I am convinced that many contractors (or so called contractors) like to under estimate the scope of work. They see a nice job that they know they have a real strong shot at getting. So they play it down, because in their mind they want the job. They want the money, and they want to be able to say "we did a patio that used 21 pallets of pavers".

There is no such thing as simply "click and drop".

Like Xtreem said - there is measuring. There is stopping and making sure the joint lines are ALL straight. And there is STRAIGHTENING the joint lines because the probably are NOT straight!

Our biggest paver install was a 6000 sf driveway.

We have done a 3200 SF pool deck.

And we have multiple pool decks ranging from 1600 SF to 2200 SF.

The reason I'm stating this is because I'm trying to get the point across that I know my $h!t


Pool decks are even trickier. The pools are either rectanuglar or rounded (duh!) But......you have to maintain STRAIGHT and SQUARE joints on ALL SIDES of the pool! If the pool is NOT square - you will have MUCH trouble making straight and square joint lines.

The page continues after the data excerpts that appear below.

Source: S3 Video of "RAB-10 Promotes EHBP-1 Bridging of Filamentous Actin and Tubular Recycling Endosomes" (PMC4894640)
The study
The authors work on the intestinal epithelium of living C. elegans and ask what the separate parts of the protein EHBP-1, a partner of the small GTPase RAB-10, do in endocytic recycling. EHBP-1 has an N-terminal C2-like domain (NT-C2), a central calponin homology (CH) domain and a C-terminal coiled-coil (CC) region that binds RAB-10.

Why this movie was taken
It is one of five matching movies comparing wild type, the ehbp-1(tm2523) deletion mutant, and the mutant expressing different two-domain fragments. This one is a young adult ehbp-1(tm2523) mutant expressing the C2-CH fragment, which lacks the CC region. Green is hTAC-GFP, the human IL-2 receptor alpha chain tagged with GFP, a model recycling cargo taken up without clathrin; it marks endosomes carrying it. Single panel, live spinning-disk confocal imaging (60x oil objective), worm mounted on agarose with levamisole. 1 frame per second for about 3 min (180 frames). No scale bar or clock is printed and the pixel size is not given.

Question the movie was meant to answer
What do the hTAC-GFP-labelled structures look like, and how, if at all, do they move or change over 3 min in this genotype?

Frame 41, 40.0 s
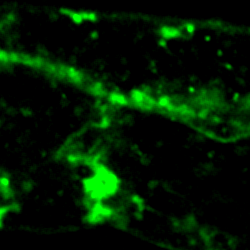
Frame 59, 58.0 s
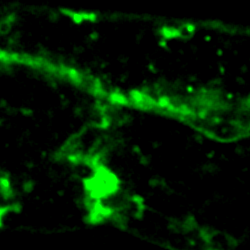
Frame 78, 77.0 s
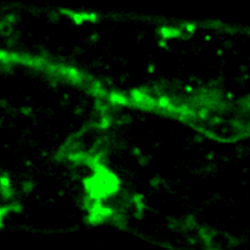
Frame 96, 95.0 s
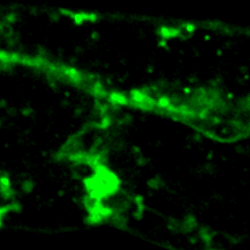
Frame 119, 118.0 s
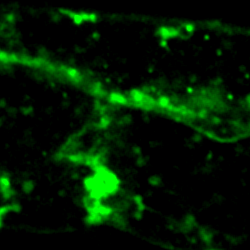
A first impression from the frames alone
A transient rod reaches a neighbouring endosome, then the two endosomes slowly swap brightness without fusing. Seen: by 40 s small bodies line up toward the dim lower endosome. By 46 s they form a thin straight rod that touches or nearly touches it, and by 51-58 s the rod has shortened into a compact oval. For about the next minute the former rod is the brighter partner. The two are about equal near 134 s, and by 163-179 s the lower endosome is clearly the brighter. The notes treat the joining and the later dimming as separate events. Inference: together they could be a brief tubular contact followed by slow cargo transfer between endosomes that stay separate (kiss-and-run, or a thin bridge). This would be RAB-10-independent exchange if it happens without the coiled coil. Opposite tilting of the two bodies in a thin section is the main rival.

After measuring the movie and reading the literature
Small body joins endosome; no brightness swap shown
In one worm gut cell a small body beside a recycling endosome lines up with and appears to merge into the neighbouring structure within about ten seconds, but the later reversal in brightness of the two endosomes does not look like cargo passing between them, because the one that dims at its peak only spreads out and their combined signal keeps rising.

The deciding tests, z-stacks and bleaching one partner, cannot be run on this movie, and this is one pair in one animal. Within that limit, the rod and the brightness reversal are seen; an exchange of cargo is not.

A small body lies beside the lower endosome before the event. At 40-44 s it brightens and lines up with the upper structure, at 44-47 s there is one rod, by about 50 s an oval. The rod therefore ends as the upper body. Total signal rises about 20% in fixed masks during this step and the lower endosome does not lose any, so I cannot show that the body budded from it; entering focus is possible. Fusion is inferred.

An automatic detector finds this event and five other merge-like ones here, 37 in wild type and none in the three unrescued movies. This follows the paper's movement counts, about 7, 18 and 1-3. Run backwards in time it gives 3, 25, 0, 2 and 1, so part of the counts is chance or splitting, and there is one movie per genotype.

Peak signal then reverses, 90/63 to 66/91. A transfer should keep the sum constant. It rises 36%, the upper body's disc is level overall, and a fit shows it widening while its integral rises. Short-term changes are not opposed. Against my reading, the upper disc does fall 15% from its maximum at 75-90 s, but that is less than half of what the lower gains, and the saddle between the bodies fills in late. Brightening is also not general: 10 of 46 tracks rise as much as the pair's sum, two of them on one uninvolved body, and dim bodies rise only 1.17-fold in the median. So local focus, shape or loading changes are the simplest account, about 75%, with partial transfer not excluded. Neighbour pairs reverse in 1 of 21 cases, distant pairs in 57 of 1060.

The source paper counts movements but I found no mention of merging or exchange in the text passages, Fig 6 or S1, S2, S3, S6 and S8 Figs. A later paper with the same cargo describes budding, suspension, fission and fusion with the opposite endosome (PMC7239482), and kiss-and-run in this tissue is published (PMC9359993). What is left as new is a single example in a C2-CH-rescued animal. RAB-10 independence would not follow in any case.

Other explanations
Kiss-and-run or thin-bridge transfer from U to L: predicts constant sum and mirror-image change. Sum rises, r about 0; for it, U's disc falls 15% after t75-90 and the late saddle exceeds mirrored flanks, 37 against 21 at t145-155 (22 against 22 at t56-65), which spreading of U can also give. About 8%.
Opposite tilting of the two: fits the peaks, not U's fitted integral. About 20% as a contributor.
Independent loading of L: not separable from focus. About 25% as a contributor.
Small body merely moving into focus during the rod: about 25%; the fixed-mask rise speaks for it.
Drift, duplicate frames, bleaching, saturation: rejected.
Chance rank crossing: 1 of 21 near pairs (this pair) against 57 of 1060 distant pairs in this movie; one pair cannot show a neighbour effect.

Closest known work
PMC7239482 (passages opened), nearest: hTAC-GFP in the living worm intestine, tubule dynamics as budding, suspension, fission and carrier fusion with the opposite endosomal structure. Same cargo, tissue and sequence. Differs: wild type and sid-3 with DYN-1-mCherry. Left as new: only one example in a C2-CH-rescued animal.
PMC9359993 (passages opened): kiss-and-run of Rab5, Rab11 and Rab10 vesicles on SNX1 endosomes in worm intestine, about 7 s periodicity. Same tissue and proposed mechanism; differs in two-colour docking lasting seconds, no two-minute reversal.
PMC4894640 (source, opened): counts movement events, not carrier fate.
PMC8219167: opening only in search results, not opened.

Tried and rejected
Sum conservation (fails; near-conserved only with a moving partition). Anticorrelation (absent). Bridge from the saddle (none after the rod, ambiguous late). Neighbour against distant reversals in five movies: near/far 1/21 and 57/1060, 12/85 and 792/4865, 0/21 and 62/969, 0/38 and 17/2107, 1/19 and 27/1634; no clear excess, but the C2-CC 1/19 against 1.7% is uninformative, and wild-type tracks can land on one bright object, inflating 12. First merge-detector run returned nothing, so it was split and rerun; the rerun finds the target event, so zeros in three movies count, with the caveat that those movies also hold fewer moving objects. Earlier statement that dim bodies generally brighten was too wide and is withdrawn. Fixed masks lose L late as it moves about 5 px, so late trends use tracked discs and fits.

And if the pool IS square - you'll still have trouble making straight and square joint lines. We have one pool deck that I assure you - the lines are perfect. Flawless. It probably took about 2 hours of measuring and measuring and double checking, staring at the ground, and coming up with a plan.

And we have other pool decks where we have had to use creativity to conceal the break in the flow of lines. The pools were rounded, making it nearly impossible to get the pavers to meet up perfect. But if you were to go to these jobs, even the best paver installers would have to really study the pavers to find where we made it work.

Hot summer temps are production killers. You're in blazing sun, on sand, with heat radiating off the sand and the pavers that are being put in place. Everyone is grumpy and doesnt want to be there. Making a lot of stops to drink water and to rest. Pricing summer jobs need to reflect the summer temps.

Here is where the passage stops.